Dataset>

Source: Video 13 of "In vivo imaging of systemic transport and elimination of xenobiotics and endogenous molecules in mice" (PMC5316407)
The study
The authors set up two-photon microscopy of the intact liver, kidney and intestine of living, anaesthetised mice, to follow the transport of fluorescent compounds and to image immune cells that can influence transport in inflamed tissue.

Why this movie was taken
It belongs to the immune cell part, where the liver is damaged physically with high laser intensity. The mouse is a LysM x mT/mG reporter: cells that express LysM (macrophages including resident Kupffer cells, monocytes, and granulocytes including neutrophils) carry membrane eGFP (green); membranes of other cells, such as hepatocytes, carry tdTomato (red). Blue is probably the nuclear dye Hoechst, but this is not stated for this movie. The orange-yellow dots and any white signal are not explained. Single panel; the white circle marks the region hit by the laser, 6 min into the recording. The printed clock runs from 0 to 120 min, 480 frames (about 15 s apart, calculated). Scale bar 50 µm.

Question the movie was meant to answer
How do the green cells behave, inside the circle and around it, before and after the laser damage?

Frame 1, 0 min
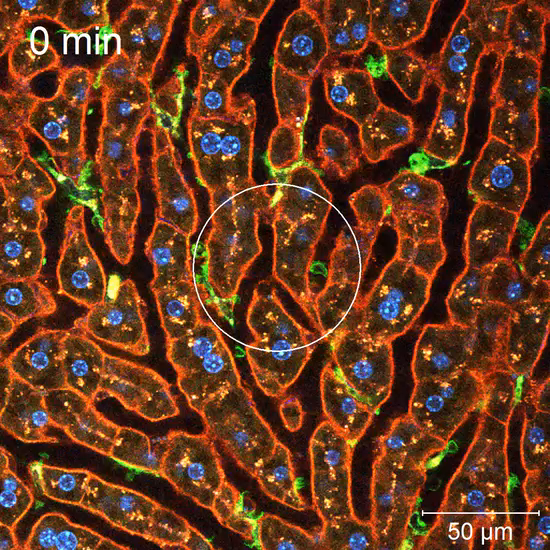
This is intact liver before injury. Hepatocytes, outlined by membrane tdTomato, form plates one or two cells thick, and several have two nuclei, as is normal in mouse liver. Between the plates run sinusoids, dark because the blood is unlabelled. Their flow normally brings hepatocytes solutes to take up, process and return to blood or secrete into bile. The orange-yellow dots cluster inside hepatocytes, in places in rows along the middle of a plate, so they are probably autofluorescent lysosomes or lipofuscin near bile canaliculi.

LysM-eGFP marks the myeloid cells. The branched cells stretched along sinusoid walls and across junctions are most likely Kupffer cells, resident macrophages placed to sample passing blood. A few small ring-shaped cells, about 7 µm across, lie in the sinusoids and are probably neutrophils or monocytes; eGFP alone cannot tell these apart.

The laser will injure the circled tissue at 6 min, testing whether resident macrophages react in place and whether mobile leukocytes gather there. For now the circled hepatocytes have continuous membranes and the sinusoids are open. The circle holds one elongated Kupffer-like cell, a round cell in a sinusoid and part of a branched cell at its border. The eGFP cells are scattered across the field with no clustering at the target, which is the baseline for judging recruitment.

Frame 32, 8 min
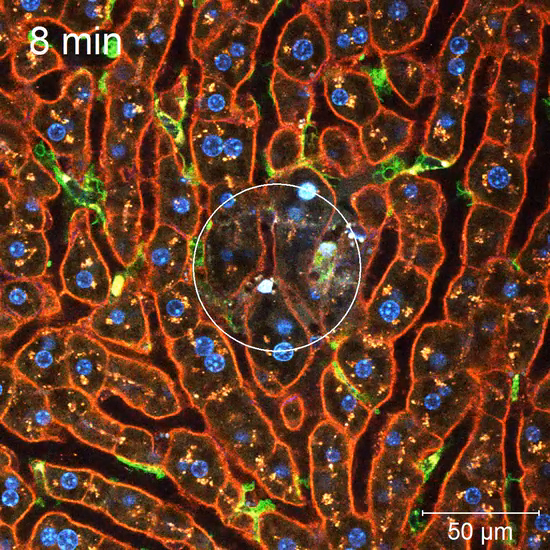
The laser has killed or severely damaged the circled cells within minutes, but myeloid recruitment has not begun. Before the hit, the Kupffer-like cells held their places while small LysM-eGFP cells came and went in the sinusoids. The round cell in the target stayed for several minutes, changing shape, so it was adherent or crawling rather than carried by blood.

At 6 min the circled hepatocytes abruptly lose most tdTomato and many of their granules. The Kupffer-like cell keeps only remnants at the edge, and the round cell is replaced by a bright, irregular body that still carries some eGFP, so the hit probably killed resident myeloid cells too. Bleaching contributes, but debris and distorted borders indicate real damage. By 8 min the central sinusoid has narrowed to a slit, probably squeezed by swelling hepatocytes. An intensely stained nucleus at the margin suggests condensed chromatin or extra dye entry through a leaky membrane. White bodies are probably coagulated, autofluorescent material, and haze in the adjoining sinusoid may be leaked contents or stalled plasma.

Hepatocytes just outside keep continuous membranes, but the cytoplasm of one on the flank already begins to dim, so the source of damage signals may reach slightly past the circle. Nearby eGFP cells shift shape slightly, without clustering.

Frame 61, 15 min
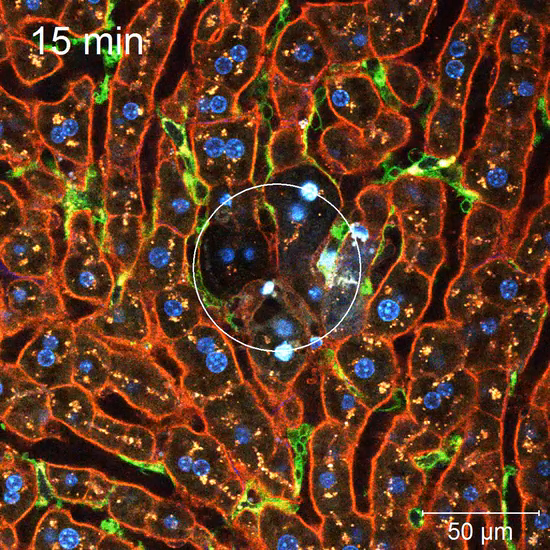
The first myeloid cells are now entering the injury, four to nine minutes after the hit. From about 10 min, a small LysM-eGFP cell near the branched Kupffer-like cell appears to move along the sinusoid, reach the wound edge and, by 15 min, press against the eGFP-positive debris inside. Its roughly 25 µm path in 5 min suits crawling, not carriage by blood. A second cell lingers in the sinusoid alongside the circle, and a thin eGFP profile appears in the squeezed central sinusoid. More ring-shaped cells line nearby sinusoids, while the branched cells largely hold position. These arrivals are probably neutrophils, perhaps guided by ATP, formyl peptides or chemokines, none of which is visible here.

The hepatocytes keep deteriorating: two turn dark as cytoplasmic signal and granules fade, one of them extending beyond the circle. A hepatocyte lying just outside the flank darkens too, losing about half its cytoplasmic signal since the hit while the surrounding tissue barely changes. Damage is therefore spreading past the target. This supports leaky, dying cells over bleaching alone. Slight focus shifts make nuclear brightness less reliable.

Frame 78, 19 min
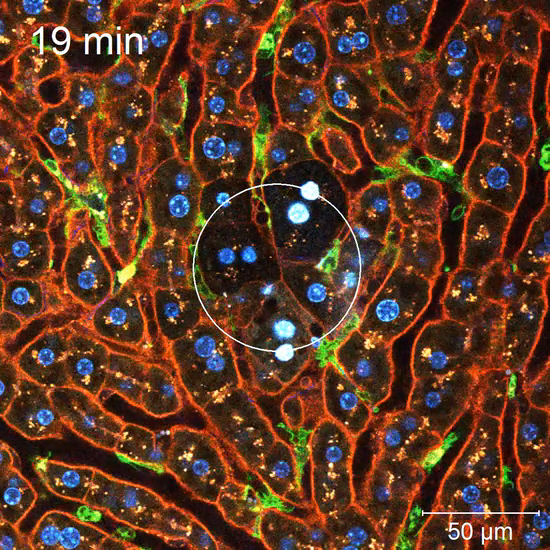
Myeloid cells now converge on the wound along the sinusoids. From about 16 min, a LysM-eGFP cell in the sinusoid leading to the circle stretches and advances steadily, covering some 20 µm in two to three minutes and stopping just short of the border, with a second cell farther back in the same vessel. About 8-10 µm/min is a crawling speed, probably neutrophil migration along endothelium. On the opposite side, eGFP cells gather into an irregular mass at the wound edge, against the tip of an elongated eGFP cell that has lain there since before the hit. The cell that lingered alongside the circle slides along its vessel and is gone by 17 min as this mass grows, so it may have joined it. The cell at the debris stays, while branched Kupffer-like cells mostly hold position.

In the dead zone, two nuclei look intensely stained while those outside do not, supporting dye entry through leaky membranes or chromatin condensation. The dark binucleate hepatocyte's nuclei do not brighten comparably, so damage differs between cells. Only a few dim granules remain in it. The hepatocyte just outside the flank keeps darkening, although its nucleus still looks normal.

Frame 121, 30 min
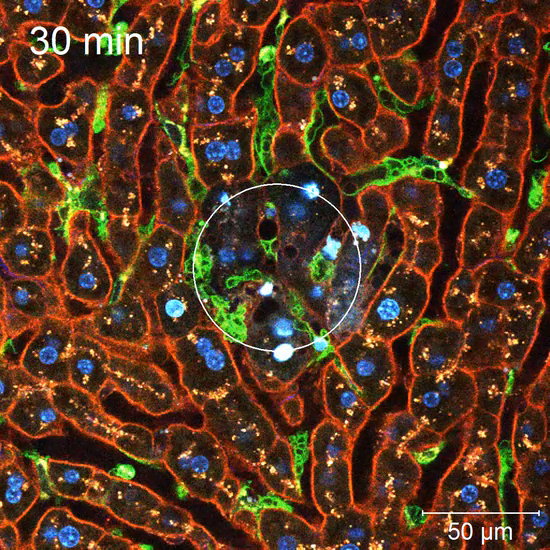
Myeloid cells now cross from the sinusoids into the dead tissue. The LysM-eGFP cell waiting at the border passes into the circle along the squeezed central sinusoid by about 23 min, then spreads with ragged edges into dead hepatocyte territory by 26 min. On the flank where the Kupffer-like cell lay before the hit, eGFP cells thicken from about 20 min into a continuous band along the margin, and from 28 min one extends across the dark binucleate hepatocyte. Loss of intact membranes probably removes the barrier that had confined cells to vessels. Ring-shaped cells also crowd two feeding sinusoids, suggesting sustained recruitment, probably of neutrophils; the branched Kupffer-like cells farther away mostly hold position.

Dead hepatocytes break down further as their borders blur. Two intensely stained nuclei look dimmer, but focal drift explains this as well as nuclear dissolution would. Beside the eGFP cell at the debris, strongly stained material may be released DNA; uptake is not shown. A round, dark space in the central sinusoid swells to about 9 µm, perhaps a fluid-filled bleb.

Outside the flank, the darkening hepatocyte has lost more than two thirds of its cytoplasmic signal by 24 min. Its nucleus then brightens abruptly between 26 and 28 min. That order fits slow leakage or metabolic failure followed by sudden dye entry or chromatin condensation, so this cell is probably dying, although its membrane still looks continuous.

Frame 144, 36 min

Activity>
Your task is to copy each line of the data above that holds "after".

Problem solution>
How do the green cells behave, inside the circle and around it, before and after the laser damage?
The first myeloid cells are now entering the injury, four to nine minutes after the hit. From about 10 min, a small LysM-eGFP cell near the branched Kupffer-like cell appears to move along the sinusoid, reach the wound edge and, by 15 min, press against the eGFP-positive debris inside. Its roughly 25 µm path in 5 min suits crawling, not carriage by blood. A second cell lingers in the sinusoid alongside the circle, and a thin eGFP profile appears in the squeezed central sinusoid. More ring-shaped cells line nearby sinusoids, while the branched cells largely hold position. These arrivals are probably neutrophils, perhaps guided by ATP, formyl peptides or chemokines, none of which is visible here.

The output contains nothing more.